В автобусе он никого не видел и не слышал — думал, и странно, там, в Малиновке, была Соня, предстояла с ней встреча, а он спрашивал себя: почему Миленкин муж Маши, а не он, Никандров? Было жалко себя и обидно, что не разглядел как-то Машу, а ведь тогда, в дождь, под кленами, могло все начаться. Но он как незрячий и бессердечный человек грубо отослал ее домой, хотел показать себя выдержанным, строгим начальником.

Как бы ни относилась к нему Маша, он все сделает для нее, пусть не заслужит ее расположения, но как-то искупит вину перед ней.

Автобус слегка покачивало. В висок сильно припекало солнце.

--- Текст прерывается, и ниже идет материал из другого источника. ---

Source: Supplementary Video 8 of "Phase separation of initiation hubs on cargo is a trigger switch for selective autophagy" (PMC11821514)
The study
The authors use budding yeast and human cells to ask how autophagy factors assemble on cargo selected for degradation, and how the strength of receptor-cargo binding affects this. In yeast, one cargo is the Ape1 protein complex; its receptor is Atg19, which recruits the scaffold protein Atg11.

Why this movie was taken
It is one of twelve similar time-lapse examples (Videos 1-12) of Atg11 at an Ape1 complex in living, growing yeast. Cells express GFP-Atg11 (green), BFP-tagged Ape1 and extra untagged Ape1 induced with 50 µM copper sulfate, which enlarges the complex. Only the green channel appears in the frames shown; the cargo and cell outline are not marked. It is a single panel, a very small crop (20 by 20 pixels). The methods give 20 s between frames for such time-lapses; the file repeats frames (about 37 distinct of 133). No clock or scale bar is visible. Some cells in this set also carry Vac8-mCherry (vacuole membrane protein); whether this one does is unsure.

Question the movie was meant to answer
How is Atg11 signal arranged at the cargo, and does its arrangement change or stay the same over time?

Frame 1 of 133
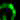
In growing yeast, the Cvt pathway carries the enzyme precursor Ape1 to the vacuole. Ape1 dodecamers gather into a condensate, Atg19 coats it by binding the Ape1 propeptide, and Atg11 docks onto Atg19. From other work, Atg11 then brings in Atg9 vesicles and stimulates the Atg1 kinase (PMC6687201), so the place where Atg11 collects can decide where the enclosing membrane starts. Extra Ape1 enlarges the cargo here, spreading its surface enough for light microscopy to show whether Atg11 coats it evenly or gathers in patches, and whether that pattern lasts. If receptors can move over the cargo, scaffold and receptor could cluster together; tightly held receptors should favour a more fixed, even coat.

At the start, Atg11 is already assembled, and unevenly. GFP-Atg11 forms a curved band around a dark interior, as expected if it sits on the cargo surface and is kept out of the Ape1 core. It is densest in one stretch of the curve, with a second, weaker concentration beside it and dimmer signal along the flanks. A wider view of this same complex (Supplementary Video 7) shows that the band is part of a ring, and that both concentrations lie where the ring touches the vacuole, marked there by what is probably Vac8-mCherry. The dense patch abuts one vacuole lobe; the weaker one faces the brightest Vac8, between two lobes. Because Vac8 binds Atg11 (PMC8664900), this contact may favour the dense stretch as an initiation site, though no membrane-building factor is imaged. The two concentrations may be one continuous patch, and the faint outlying streaks are not safely interpretable.

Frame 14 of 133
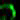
Atg11 keeps its uneven arrangement on the cargo for about a minute, the time estimated from the 20 s interval. The dense stretch neither disperses nor spreads into an even coat, so the scaffold is probably being held or replenished there, by Atg19 beneath it and perhaps by Atg11 self-association.

Within that pattern, the weaker concentration beside it gains signal and extends farther along the curve, away from the main patch, while the curve's outer edge stays put. This could be Atg11-Atg19 assemblies sliding over the surface or new Atg11 docking. The main patch's peak also shifts slightly the same way, so the Ape1 complex may simply be turning, and a shift of about a pixel cannot separate these. Signal joins the two concentrations, clearly so midway through the interval, which favours one continuous, uneven domain over two separate sites. The flanks' dim signal only flickers.

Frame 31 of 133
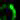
Atg11 keeps its dense stretch on the Ape1 complex for roughly another 80 s, but the weaker concentration beside it is less fixed. Its earlier gain does not last: it loses intensity, and over successive time points its peak moves back along the curve toward the main patch. The main patch's own peak shifts slightly in the same direction along the curve. Because both reverse their earlier movement together, slight rocking of the complex now seems a better explanation than steady outward growth of the Atg11 domain. The weaker peak appears to move farther, though, so some local rearrangement or exchange of Atg11 on Atg19 remains possible.

Atg11 still links the two concentrations, supporting one uneven domain. Dim signal also strengthens farther along the curve, beyond the weaker peak, while the opposite flank becomes patchier. This could be Atg11 spreading or docking there, or a turning complex bringing different surface into focus; without the cargo signal, these cannot be separated.

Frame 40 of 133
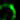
Atg11 keeps its main domain on the Ape1 complex for roughly another 40 s, while its distribution alongside that domain changes. The weaker concentration first separates slightly, its peak moving away along the curve as the signal bridging it to the main patch dims. It then fades to a shoulder while the main patch lengthens toward it. Rigid rocking alone does not easily explain this change in spacing and relative intensity, so I would now give more weight to local exchange or sliding of Atg11-Atg19, though tilt through the focal plane could also contribute.

On the opposite flank, patchy signal joins into a dim, nearly continuous arc that persists across two time points. Sparse Atg11 therefore probably occupies more of the cargo surface, with one stretch strongly enriched. New docking could have filled this flank, or turning could have brought already coated surface into focus. The dark interior persists, consistent with Atg11 remaining outside the Ape1 core.

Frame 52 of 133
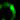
Atg11 keeps its single enriched domain on the Ape1 complex for roughly another minute, so the asymmetry has now lasted about four minutes. Individual GFP-Atg11 molecules may still exchange, but Atg19 binding, possibly with Atg11 self-association, appears to keep the dense stretch supplied. It neither breaks up nor spreads into an even coat.

The main patch's peak settles about a pixel toward the weaker shoulder. That shoulder stays in place, then dims in the last step along with the sparse signal beyond it. On the opposite flank, the nearest dim segment strengthens toward the main patch. A slight turn could explain the patch and flank shifts, but not readily a shoulder that fades in place, so local Atg11 loss or tilt out of focus may add to it.

The opposite flank's arc breaks up and partly rejoins, so its earlier filling was probably fluctuation in sparse signal rather than lasting new docking.

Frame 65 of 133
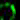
Atg11 keeps its enriched domain on the Ape1 complex for about another minute, so the asymmetry has now lasted five minutes. The weaker shoulder, which had dimmed, regains signal midway through the interval and merges with the lengthening main patch. Its earlier fading was therefore a reversible fluctuation, not lasting loss of Atg11. The sparse signal beyond it also strengthens and stays visible across several time points. Renewed Atg11 docking onto Atg19 could explain this, as could tilting of this side back into focus.

In the last step, the main patch narrows and its inner side dims, moving its peak outward by about a pixel. In the wider view of this complex, most Atg11 features around the ring also shift slightly in the direction of the shoulder, so the cargo has probably begun to turn. On the opposite flank, however, the nearest segment, briefly linked to the patch, tightens into a compact spot that does not follow, with a dim gap between them. A turn alone does not readily explain that gap. Atg11-Atg19 may be gathering locally into a small secondary cluster, but one time point cannot establish that.

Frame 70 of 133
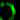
Atg11's enriched domain reaches farther toward the former shoulder over the next 20 s, while the possible secondary cluster on the opposite flank disperses. The compact spot dims into a faint band as the gap beside it fills from the main patch. I would therefore withdraw the idea of a stable second cluster for now: one brief gathering of sparse Atg11 is enough to explain it.

The wider view of this complex shows the slight turn continuing: Atg11 features on the contact side and around the far side of the ring shift together by a few degrees. A turn therefore contributes to the domain's advance and perhaps to the filled gap. It does not explain why the spot loses intensity, nor why a dim segment farther along this flank becomes more compact and roughly twice as bright at its peak. Local sliding of Atg11-Atg19 or exchange of Atg11 on Atg19 could do both, but focus changes and noise in such weak signal remain possible.

On the other side, Atg11 still runs from the main patch through the shoulder into dimmer signal beyond it. The visible stretch remains one durable, asymmetric domain with a sparse, changeable coat alongside, around a dark core.

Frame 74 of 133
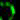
Atg11 keeps its dense domain on the Ape1 complex over roughly 20 s while its distribution around it shifts again. The main patch's peak moves a pixel or two along the curve into the former shoulder, which no longer stands apart, while the patch's opposite end dims. In the wider view of this complex, a separate Atg11 focus on the far side of the ring moves the same way, so the cargo is still turning slightly. The brightest Vac8 on the vacuole moves much less, so the turn brings the Atg11 domain toward it.

On the opposite flank, however, the faint nearest segment brightens back into a compact spot, leaving only dim signal between it and the patch. The spot does not follow the patch, so a simple turn does not readily explain it. I dismissed this cluster too firmly: its return suggests that Atg11 can gather repeatedly on this flank, probably by docking onto or sliding with Atg19, though focus changes could make a persistent cluster seem to come and go. Atg11 elsewhere stays sparse, and the core remains dark.

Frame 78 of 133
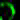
Atg11 becomes continuous again between the main domain and the nearby secondary cluster, in a single step of about 20 s. The compact spot fades where it stood, the dim gap fills, and the main patch now tapers into a band whose new weak peak lies nearer to it. Because the main peak and the patch's far end hardly move, a simple turn of the Ape1 complex does not explain this. Atg11-Atg19 may have slid toward the domain, or Atg11 may have left the spot while more docked in the gap; one step cannot separate these, and slight defocus could contribute.

The spot dissolved in much the same way once before, so I would now call this flank a changeable edge of the main domain rather than a fixed second site. Strong Atg11 signal also persists across the dark core, at the edge of view. The wider view of this complex shows it to be a separate focus on the same Ape1-sized ring, on the side away from the vacuole contact, so "single domain" applies only to the stretch seen here.

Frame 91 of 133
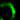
Atg11's dense domain now peaks in what was the weaker shoulder, after another minute and about seven minutes of asymmetry. In the wider view of this complex, that places it opposite the brightest Vac8 on the vacuole, so Atg11 is now densest at a Vac8-rich contact. Vac8 binding to Atg11, known from other work (PMC8664900), may help hold it there, along with Atg19.

The sparser coat thins unevenly. On the flank of the former secondary cluster, Atg11 first merges more fully with the domain, then dims back to a faint band without re-forming the spot, which supports a changeable edge there. Farther along, a compact segment fades into a dim, more continuous arc.

Beyond the shoulder, sparse Atg11 first brightens, then weakens sharply in the last step, just as the strong patch across the dark core also dims. The patch has not lost Atg11: in the wider view its whole signal is unchanged, and it slides partly out of this view as the ring outside the contact turns back by several degrees. The dense domain does not turn back with it, which suggests that the vacuole contact holds Atg11 while the rest of the coat moves.

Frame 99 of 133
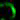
Atg11 keeps its dense domain on the Ape1 complex for roughly another 40 s while the domain's edge on the former cluster's flank sharpens, then softens. First Atg11 packs into a longer, more even stretch, and a dim gap cuts it off from the sparse arc. One step later the gap fills, that end of the domain dims and a continuous weak band returns, with no separate spot. Reversible exchange of Atg11 on Atg19, or short-range sliding, would fit an edge that fluctuates around a persistent core.

In the last step the domain and the signal beyond the shoulder also shift outward by about a pixel. The wider view of this complex shows the whole ring turning slightly, so some of the apparent redistribution is probably movement of the cargo.

Beyond the shoulder, sparse Atg11 recovers a little and then falls again. The focus across the dark core loses about a fifth of its whole signal in the first step and then holds, a real dimming this time rather than movement out of view, though loss of Atg11, defocus and bleaching cannot be told apart.

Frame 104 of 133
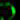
Atg11 gathers into a more compact, denser domain on the Ape1 complex in a single step of about 20 s, and the asymmetry has now lasted about eight minutes. The domain's middle broadens inward and brightens, while the weak band linking it to the former cluster's flank thins to a dim gap. Beyond that gap, sparse Atg11 again forms a compact segment. Atg11-Atg19 may have slid out of the gap in both directions, or Atg11 may have left there and docked in the domain. This is another reversal at a changeable edge, not new evidence for a fixed second site.

Beyond the shoulder, the weak signal shifts inward, undoing the outward shift of the step before. The wider view of this complex shows the ring turning a few degrees back, so the cargo rocked. The patch across the dark core looks brighter only because this movement brings more of it into view; its whole signal hardly changes. Rocking and sharper focus could contribute to the domain's apparent compaction, but a turn alone would not open the gap.

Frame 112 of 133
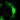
Atg11 spreads back from its dense domain into the gap it had just vacated, so the compaction of the last note was brief. In the first 20 s or so, the domain's end tapers into the gap while the compact segment beyond it dims. In the next step the weak band reaches farther along the curve and joins what remains of that segment. The main peak stays put or moves about a pixel the other way, so a simple turn of the Ape1 complex does not explain the filling. Outward sliding of Atg11-Atg19 or fresh Atg11 docking would, and the domain's slightly lower peak at the end fits either redistribution or defocus.

Beyond the shoulder, sparse Atg11 thins. The focus across the dark core seems to dim and recover here, but the wider view shows its whole signal rising modestly in both steps, so bleaching or a uniform loss of focus does not cover everything. After nearly nine minutes, Atg11 still shows a durable enriched domain with a reversible edge, not an even coat.

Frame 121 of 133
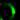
Atg11 repeats its cycle at the domain's changeable edge, while the dense domain itself persists on the Ape1 complex for roughly another 40 s, just over nine minutes in all. In the first step, sparse Atg11 on the former cluster's flank gathers into a brighter, more compact segment, with only dim signal linking it to the domain. In the next, that segment fades, the link fills and the domain lengthens toward it. This recurrence favours short-range sliding of Atg11-Atg19, or exchange of Atg11 on Atg19, around a better-held core, although noise and focus still contribute.

The domain also narrows, its peak shifting inward by up to a pixel as its outer side dims. In the wider view of this complex, the ring turns slightly one way and then back over these two steps, which could account for part of the lengthening. Beyond the former shoulder, Atg11 stays sparse, and the patch across the dark core weakens modestly. Nothing suggests conversion to an even coat, or dispersal as might follow completed delivery.

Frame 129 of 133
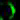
Atg11 extends along both sides of its dense domain at once, most of it in the last of two steps of about 20 s, after ten minutes of persistent asymmetry. At first the band on the former cluster's flank thins, while the domain reaches slightly farther toward the former shoulder. Then that band brightens markedly and ends in a broad, weaker segment, and a compact segment linked to the domain appears beyond the shoulder.

A turn of the Ape1 complex would not readily strengthen both flanks. Because the dense domain stays in place without obvious loss, new Atg11 docking on Atg19 seems somewhat likelier than outward sliding alone. Yet the band also shifts outward by about a pixel and the fainter signal farther along that arc fades, so flexing or a focus change could contribute. One time point cannot establish lasting growth. The core stays dark and the patch across it persists. Atg11 covers more of the rim next to the domain, but remains unevenly arranged.

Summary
In the Cvt pathway, Atg19 binds the condensed Ape1 cargo and recruits Atg11. From other work, Atg11 then brings in Atg9 vesicles and stimulates Atg1 (PMC6687201), and Vac8 anchors it at the vacuole (PMC8664900), so its location can set where the enclosing membrane starts.

Over about 10 minutes (31 time points, 20 s intervals), Atg11 stayed on a curved rim around a dark interior, presumably the Ape1 core. A wider view of the same complex (Supplementary Video 7) shows a ring pressed against the vacuole on the side where Atg11 is dense. Atg11 began as a dense patch with a weaker neighbour. From about 3 minutes (frame 40) the dense peak moved toward that neighbour, merged with it by about 5.7 minutes (frame 74), and by about 7 minutes (frame 91) lay opposite the brightest Vac8, where it roughly stayed. Sparse Atg11 on the flank away from the vacuole repeatedly gathered, faded and rejoined the domain, and became much dimmer overall.

Binding to Atg19, perhaps with Atg11 self-association and Vac8, probably holds or replenishes the domain. I saw no conversion to an even coat and no dispersal that might suggest delivery.

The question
Atg11 is arranged unevenly: one strongly enriched domain at the vacuole contact, sparser signal along the rest of the rim, and a separate focus across the dark core. The asymmetry lasts throughout (frames 1, 52, 74, 104 and 129) but the arrangement changes. The dense peak moves roughly 45 degrees along the rim (frames 40 to 91), and its edge on one flank separates (74, 104) or becomes continuous with it (129).

This crop answers partly, because much of the ring lies outside it. With the wider view, part of the movement is a turn: between about 4 and 6 minutes all Atg11 features shifted some 16 degrees together. The rest of the ring then turned back about 12 degrees and the dense domain did not, so Atg11 also redistributed relative to the remaining coat. Whether by sliding or exchange is not resolved.

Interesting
First, Atg11 became more concentrated at the contact. Signal on the flank away from the vacuole fell by about 60%, while the stretch facing the brightest Vac8 held or rose slightly. Confidence is moderate: bleaching and loss of the dimmest signal in display scaling exaggerate the fall, but uniform bleaching would not spare the Vac8 side. Repeating this without Vac8, with unscaled images, would test whether the vacuole captures Atg11.

Second, the domain's edge on one flank fluctuates within 20-40 s while its centre persists. Atg11 may be better held centrally and exchange or slide at the edge. Confidence is moderate to low, because the signal is weak. FRAP at centre and edge, with Atg19 imaged alongside, would test this.

Third, the focus across the dark core lies on the same ring, away from the vacuole; several of its apparent dimmings are movement in and out of this crop. It may be an early cluster of autophagy factors not yet at the vacuole. The authors' own commentary reports such clusters, with Atg8 only at vacuole-bound ones before autophagy is induced (PMC12674472). Its position is fairly sure, its function is not; 3D imaging with Ape1, Atg9 and Atg8 would decide.

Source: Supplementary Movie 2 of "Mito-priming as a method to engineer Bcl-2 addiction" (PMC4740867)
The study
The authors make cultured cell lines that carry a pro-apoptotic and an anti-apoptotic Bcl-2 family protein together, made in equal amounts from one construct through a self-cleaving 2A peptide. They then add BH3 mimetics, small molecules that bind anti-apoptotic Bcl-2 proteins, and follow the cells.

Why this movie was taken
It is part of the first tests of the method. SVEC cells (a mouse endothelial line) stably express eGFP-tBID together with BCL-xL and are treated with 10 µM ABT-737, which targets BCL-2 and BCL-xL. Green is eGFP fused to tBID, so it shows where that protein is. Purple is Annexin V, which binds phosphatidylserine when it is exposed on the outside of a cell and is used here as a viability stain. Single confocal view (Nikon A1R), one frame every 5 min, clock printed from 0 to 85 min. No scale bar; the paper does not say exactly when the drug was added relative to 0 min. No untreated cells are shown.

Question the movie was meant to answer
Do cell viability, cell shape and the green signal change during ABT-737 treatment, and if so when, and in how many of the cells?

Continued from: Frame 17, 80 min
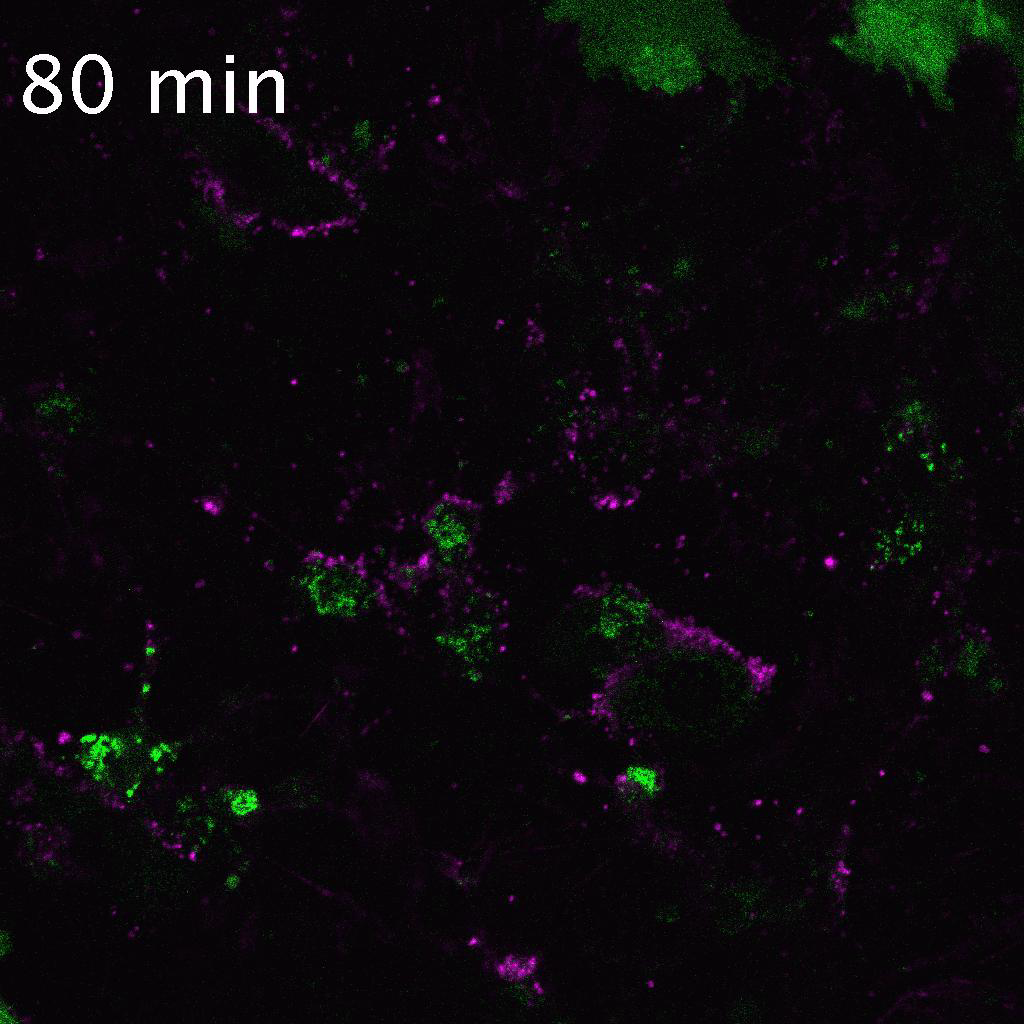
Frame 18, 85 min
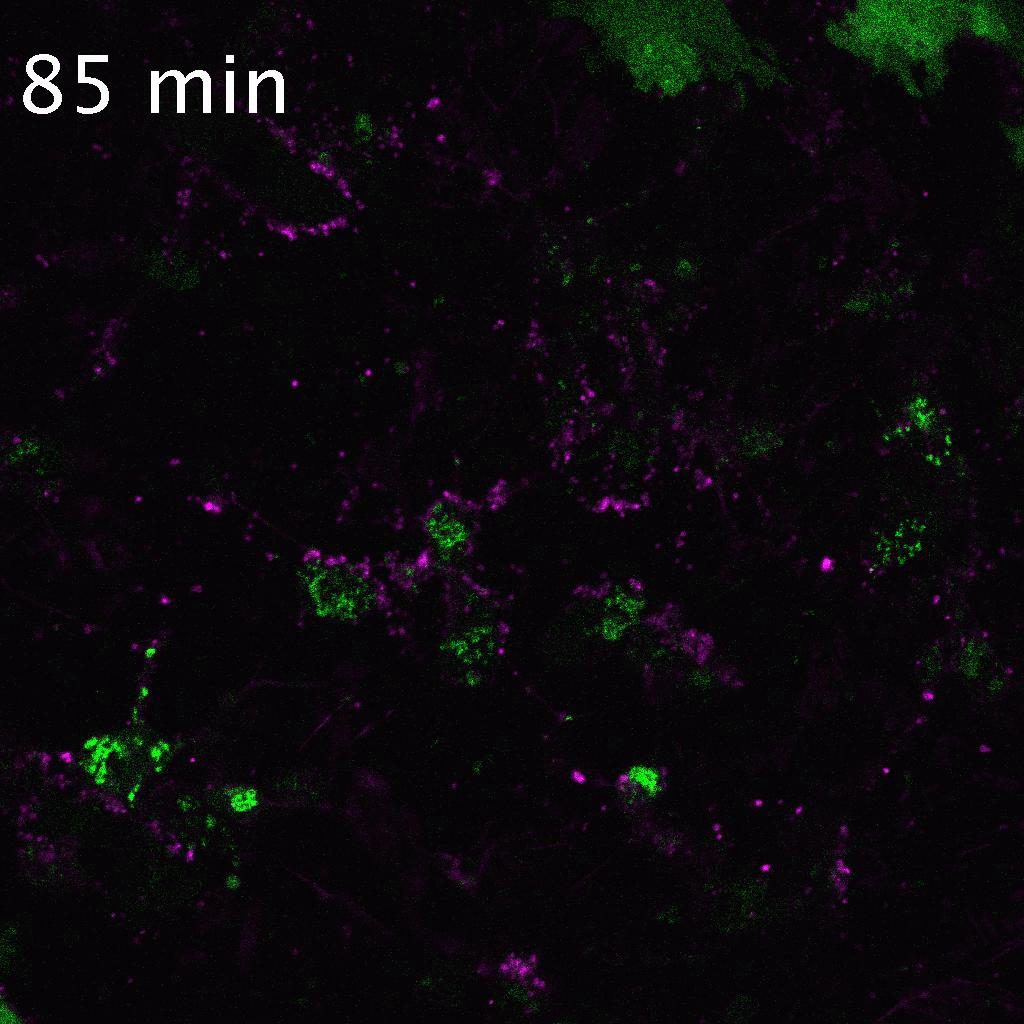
The large dim central cell now completes its death: the upper margin it began pulling in at 80 min was the start of execution, and within five minutes its oval outline and faint eGFP around the nucleus give way to Annexin V-rich clumps and small eGFP patches. Membrane already bearing Annexin V is gathered into those clumps, so contraction alone could concentrate the label, although new phosphatidylserine exposure probably contributes. Once it starts, collapse in this late cell takes about two frames, much as in the early ones, so late death here reflects a later trigger, presumably BAX/BAK permeabilisation, rather than slower execution. Its low tBID may explain the delay, but other equally dim cells died early.

The touching pair's survivor keeps a sharp outline. The Annexin V along one side thins as the faint remnant of its dead partner moves away with part of the label, so that line belonged at least partly to the dead cell. Older remnants keep granular eGFP-tBID.

The diffuse-eGFP cells stay attached and reshape their edges, the first pulling back one margin; they outlast the others, whether or not that is because they lack mitochondrial tBID. Almost every cell with clear mitochondrial tBID has now collapsed, but without untreated cells the movie cannot assign all this death to ABT-737.

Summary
These endothelial cells live while BCL-xL restrains tBID and the BAX/BAK pores it can trigger. ABT-737 fills BCL-xL's groove, which should free these activators, permeabilise mitochondria and start caspases; the movie shows only tBID location, cell form and Annexin V. From 0 to 20 min cells stay spread with eGFP-tBID on mitochondria, while Annexin V puncta build up along their borders. The first two cells go by 25 min, as mitochondria in some others shorten or clump. Most of the lower monolayer collapses by 30 min, the brightest cell by 35 min, most of the upper field by 40 min, and a few very dim cells between 65 and 85 min. Most collapses take one or two frames whenever they start, so cells seem to differ more in trigger time than in execution speed. Remnants keep granular eGFP-tBID. Diffuse-eGFP cells at the field edges outlast the rest; one shrinks briefly and develops surface lobes at 40 to 50 min, then spreads again.

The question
Largely answered for shape. Of about 35 cells discernible at 20 min, roughly 2 have collapsed by 25 min, 13 by 30, 20 by 35, 31 by 50 and 34 by 85 (compare 20, 30, 35, 50 and 85 min). Counts are approximate because many cells are dim and may leave the section. Initial eGFP-tBID predicts collapse time only weakly: the last cells are all very dim, but equally dim cells die by 35 min. eGFP-tBID goes from mitochondrial networks to clumps, with shorter pieces first in some cells, without clear release into cytosol. Viability is less clear: Annexin V rises along borders before collapse, lines most of the outline of a few still-spread cells, and never fills in whole remnants, so death is inferred mainly from irreversible collapse. The paper's companion movies of the same line and drug support apoptosis: SMAC leaves mitochondria about 10 min before cells contract, while tBID stays, and in the SYTOX film cells round over the first hour or two but admit the dye only from about 5 h. Without untreated cells or a known drug time, neither cause nor drug-to-death delay is established here.

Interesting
Diffuse-eGFP cells persist and spread into vacated ground to 85 min. They may lack functional mitochondrial tBID, through cleavage or a rearranged construct. They are not yet clean controls: a similar bright, diffuse cell in the SMAC movie blebs from the start. Persistence is clear, the cause a guess. Sort them, blot for eGFP-tBID and BCL-xL, and re-treat.

Mitochondria shorten or clump about 5 min before collapse in three bright cells, but not detectably in another. This could be fission linked to BAX/BAK activation; in other cells fragmentation follows completed BAX recruitment (PMC6851089). The order is moderately sure, but rounding could mimic it. Image faster in z-stacks with cytochrome c and caspase reporters, with caspase or DRP1 inhibited.

Annexin V puncta line cell borders 10 to 20 min before most collapses, including around cells with little eGFP. They could be early, local phosphatidylserine exposure or label accumulating on membrane fragments. The rise is sure, its meaning is not. Test untreated cells, calcium-free medium, caspase inhibition and a second phosphatidylserine probe.

На Урочной он зашел к товарищу, с которым вместе служил в армии, попросил охотничьи сапоги.

— Пройдешь ли: по низинам сильно разлилось, — усомнился тот.

— Плыть, да надо быть.

В лесу снег не сошел. Дорога, плотно сбитая в пору торопливой езды перед ростепелью, пока не рухнула, но местами на ней проступала вода, а на полянах совсем разбухала в большие лужи. Никандров щупал палкой землю и если под водой попадался наст, то был уверен, что идет по дороге, — ноги от снеговой воды стыли, а под шапкой было жарко.

И снова наезженная дорога, и снова по обе стороны черные, корявые, порой изуродованные деревья, но, несмотря на их обнаженность, было хорошо. Лес оживляли многочисленные птички, справлявшие свои весенние хлопоты.

Выбравшись из леса, Никандров остановился. Вправо, где лежали мелкие озерки и был кочарник, где зимой добывали торф, разлилось чуть ли не до самого Нагорного светлое море. Там, где сияло солнце, вода трепетала, переливаясь расплавленным серебром, беспрестанно вспыхивали мириады водяных бликов.

Можно было взять левее озера, но через овраг, должно быть, перед половодьем разобрали мост. Никандров двинулся опушкой, пытаясь выйти на плотину Барского пруда, и хотя давал большой крюк, но иного пути не было.

Лес делал зигзаги, он то приближался, то удалялся от оврага, чем он ближе подходил, тем мельче становился, а у самого оврага рос кустарник: обычная смесь коряжистого орешника с серой крушиной и темноствольной черемухой. Ближе к оврагу снег был тонкий, чем тоньше снег, тем говорливей под ногами; в орешнике снега не было совсем, из-под прошлогодних листьев глядели желтые зрачки гусиного лука.

Пока лес не оделся, навстречу солнцу спешили первые цветы — желтые. Вместе с гусиным луком засияют безлистые цветы мать-и-мачехи, а за ними на опушках поднимутся сладкие баранчики, первоцветы, появятся лютики и купальница, светлые лужи низинных лугов усеет желтыми блестящими чашечками калужница, а взгорье луга вышьет маленькими золотистыми солнцами одуванчик; позднее лес и луг, окраины поля заполнят лиловые, синие, розовые, красные цветы, и, конечно же, будет преобладать белый цвет, куртины черемухи поднимут белые столбики-свечечки, а калина раскинет душистые кремовые тарелочки — будто по кайме оврагов молоко пролили…

Никандров рассуждал по-крестьянски. Если будет стоять такое тепло, через день-два снег тронется из леса водой. И хорошо, что его, Никандрова, выхлопотали, а то позднее он не прошел бы ни лесом, ни здесь, несмотря на высокие охотничьи сапоги.